У нее все хорошо: так мне сказала одна сердобольная медсестра, которая следила за новостями последних две-три недели. Эвелине, по ее словам, повезло родиться в рубашке, потому что она «отделалась» только открытым переломом ключицы и простреленным в двух местах плечом.

Мне досталось больше, но я тоже жив и все мои органы на месте, с той только разницей, что мой восстановительный период займет куда больше времени.

Так что, если выражаться по-черному, мы с ней оба хреновы счастливчики, хоть на лице Розанова, который смотрит на меня, стоя у окна, нет ни капли радости по этому поводу.

— Руслан, да? — Он не ждет мой ответ, и ему это не нужно.
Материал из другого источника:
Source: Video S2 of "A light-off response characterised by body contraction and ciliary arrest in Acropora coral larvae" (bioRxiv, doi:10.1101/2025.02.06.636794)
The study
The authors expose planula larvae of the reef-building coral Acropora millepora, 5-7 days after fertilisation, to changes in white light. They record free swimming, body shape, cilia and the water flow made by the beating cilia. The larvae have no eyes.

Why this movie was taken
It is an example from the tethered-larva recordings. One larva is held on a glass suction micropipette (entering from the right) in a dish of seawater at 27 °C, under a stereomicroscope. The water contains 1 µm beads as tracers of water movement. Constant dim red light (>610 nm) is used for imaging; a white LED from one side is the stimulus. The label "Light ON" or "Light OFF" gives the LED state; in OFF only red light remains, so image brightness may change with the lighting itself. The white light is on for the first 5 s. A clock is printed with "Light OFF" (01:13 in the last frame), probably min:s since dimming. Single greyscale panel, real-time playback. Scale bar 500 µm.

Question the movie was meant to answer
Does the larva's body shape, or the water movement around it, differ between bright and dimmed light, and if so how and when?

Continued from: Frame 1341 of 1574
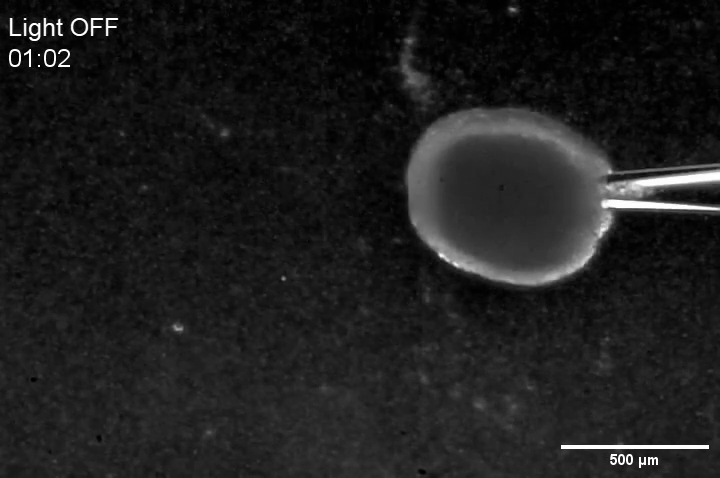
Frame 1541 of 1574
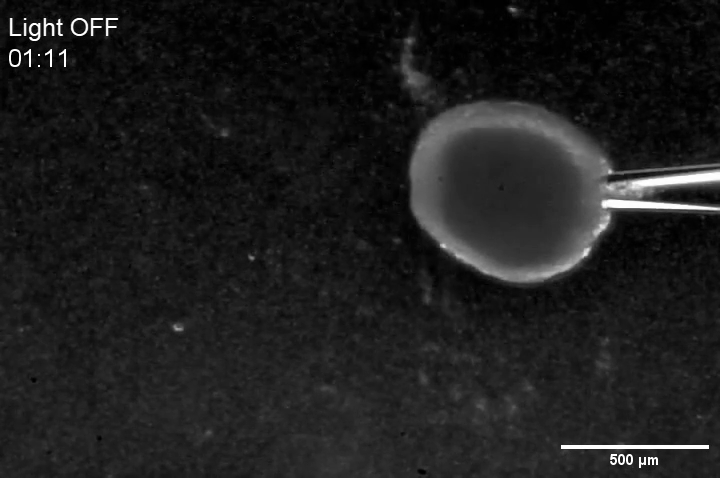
The planula lengthens slightly again, although it stays strongly contracted more than 70 s after dimming. Its free end retracts another 25 µm or so over about 5 s, pauses, then moves back outward by 15-20 µm over the last 3 s, a little more than the brief extension near 49 s. Contractile tone probably eases slightly, letting the stretched epithelium and displaced core recoil, but tilt could mimic so small a reversal. This is not recovery: the larva is still about half its lit length, and its inner flank has bulged roughly 25 µm outward, mostly while it shortened. Tone therefore fluctuates around a held, rounded shape.

The bright points on the flattened ectoderm fade near the shortest state and partly return as the free end extends, so my suggestion that they mark contraction-induced crowding looks less likely; slight rotation could explain them.

The water stays nearly still for most of this interval, with the general drift fading to about 10-15 µm/s and the tracer slowing with it. From about 70 s, however, beads beside the inner flank begin to move toward the larva at 25-40 µm/s. A few cilia there may be starting to beat again as the body lengthens.

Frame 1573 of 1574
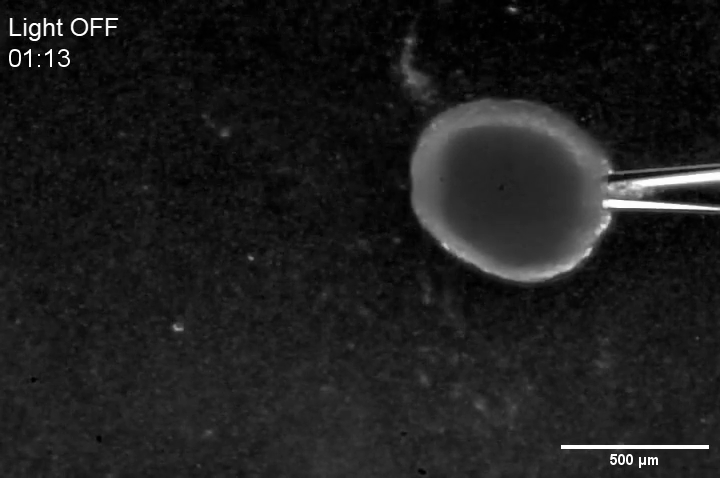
The planula holds its contracted, rounded form to the end of the recording, about 73 s after dimming. Over 1.6 s its length stays at about 0.7 mm and the flanks shift by no more than about 5 µm. The slight outward movement of the free end noted before does not continue, so it was probably a small fluctuation in contractile tone or tilt and not the start of recovery.

Without restored light, the movie cannot show whether the shape change reverses. The larva, now about half its lit length, has shortened over tens of seconds and stayed short. This suggests that a slow contractile programme, probably triggered by the loss of light, is being sustained. One larva without a constant-light control cannot prove that cause.

The water does not stay quite as still as the body. The tracer off the free end has almost stopped, but beads at the shoulder between the inner flank and the free end now sweep past it at up to about 100 µm/s, far above the 10-20 µm/s in the rest of the field. The body moves too little to drive this, so a patch of cilia has probably resumed beating. The recording ends before it shows whether this spreads.

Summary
The planula couples dispersed light sensing, with no eyes, to two effectors: surface cilia that drive water and contractile epithelial cells that reshape the body around an incompressible core. Under white light (5 s) it stayed elongated, about 1.4 by 0.4 mm, in a steady current. Neither shape nor current changed clearly for about 2.6 s after dimming. The free end then swung toward one flank at up to roughly 200 µm/s (2.6-4 s), and shortening joined the bend.

Contraction went on in bursts and pauses, with a large, nearly axial shortening around 12-17 s. The body was about 40% shorter by 23 s and about half its lit length by 41 s. It widened to about 0.6 mm, so its core was probably displaced sideways and not lost. From about 50 s it held this rounded form, with small fluctuations but no recovery by 73 s.

The cilia kept driving water while the body contracted, then the current faded over tens of seconds and had largely stopped by 42-50 s. The signalling is not visible. Opsin-bearing cells are scattered through the planula ectoderm of a related coral, mostly aborally, with processes reaching the nerve region (PMC3515558), so an opsin and nerve-net route is plausible but inferred.

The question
Both differ. Body shape: elongated in bright light (frames 1-101), unchanged just after dimming (105), bending by 173-185, shortening through 301-741 and rounded from 941 to 1573.

Water movement: in bright light, beads streamed away beside the inner flank and beyond the free end at 70-90 µm/s (1-101), and this continued for about 3 s of dimming. As the body bent, the flow beyond the free end turned into inflow of 100-350 µm/s (185-349), with one particle passing at about 1 mm/s (209-229). Outflow beside the outer flank fell from about 180 µm/s at 5-7 s to 50 by 14 s. Inflow fell to about 75 µm/s by 35 s and ended near 42 s (941); a remnant beside the inner flank faded by 55-60 s. Only a uniform drift of 10-20 µm/s then remained (1341), until a local current near the free end restarted in the last 3 s (1541-1573). Ciliary arrest is the likely cause, but no cilium is resolved. One larva, 5 s of baseline and no constant-light control or restored light make dimming the likely trigger, not a proven one.

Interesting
1. Contraction leads and ciliary arrest follows: the body bends by 3 s, but the current does not end until about 42 s. The two effectors may receive separate or differently delayed signals. I am sure of the order and unsure of the mechanism. High-speed imaging of cilia and body in the same larva, with nerve or gap-junction blockers, would test it.

2. Contraction is stepwise, and bending often precedes axial shortening. Separately recruited contractile cells, driven by repeated activation, could explain this. I am fairly sure of the steps, but not of the cause. Calcium imaging would test it.

3. The larva holds its contraction for over half a minute after the current dies, yet a patch of flow restarts while it is still round. Larvae of a related *Acropora* resume swimming after a similar pause (PMC7572417), so this may be the first sign of recovery in the cilia, ahead of the body. My confidence is moderate to low, because it lasts only 3 s. Longer darkness and restored light would test it.

4. The pale ectodermal rim thickens on the inner flank, from about 70 to 90 µm, but not measurably on the brighter outer flank. Outer area should fall by roughly a quarter at constant volume, so ectodermal cells may become taller. My confidence is moderate to low, because lighting and tilt affect the rim. Confocal imaging of membrane-labelled larvae would test it.

Просто вежливость, которую он вынужденно цедит, превозмогая себя. И так понятно, что пока я тут пытался выкарабкаться из могилы, в которую чуть сам же добровольно не слег, обо мне навели все справки. Куда больше тех, что рассказала мать Эвелины. — По тебе хорошие прогнозы.

Просто киваю, прекрасно зная, что он нарочно выбрал самую бесцветную фразу, лишь бы не заставлять себя говорить что-то не безразличное. Уверен, даже сейчас, когда жизни его единственной дочери ничего не угрожает, Розанов мысленно снова и снова разрывает меня на куски или собственной рукой заносит топор над моей склоненной над плахой шеей.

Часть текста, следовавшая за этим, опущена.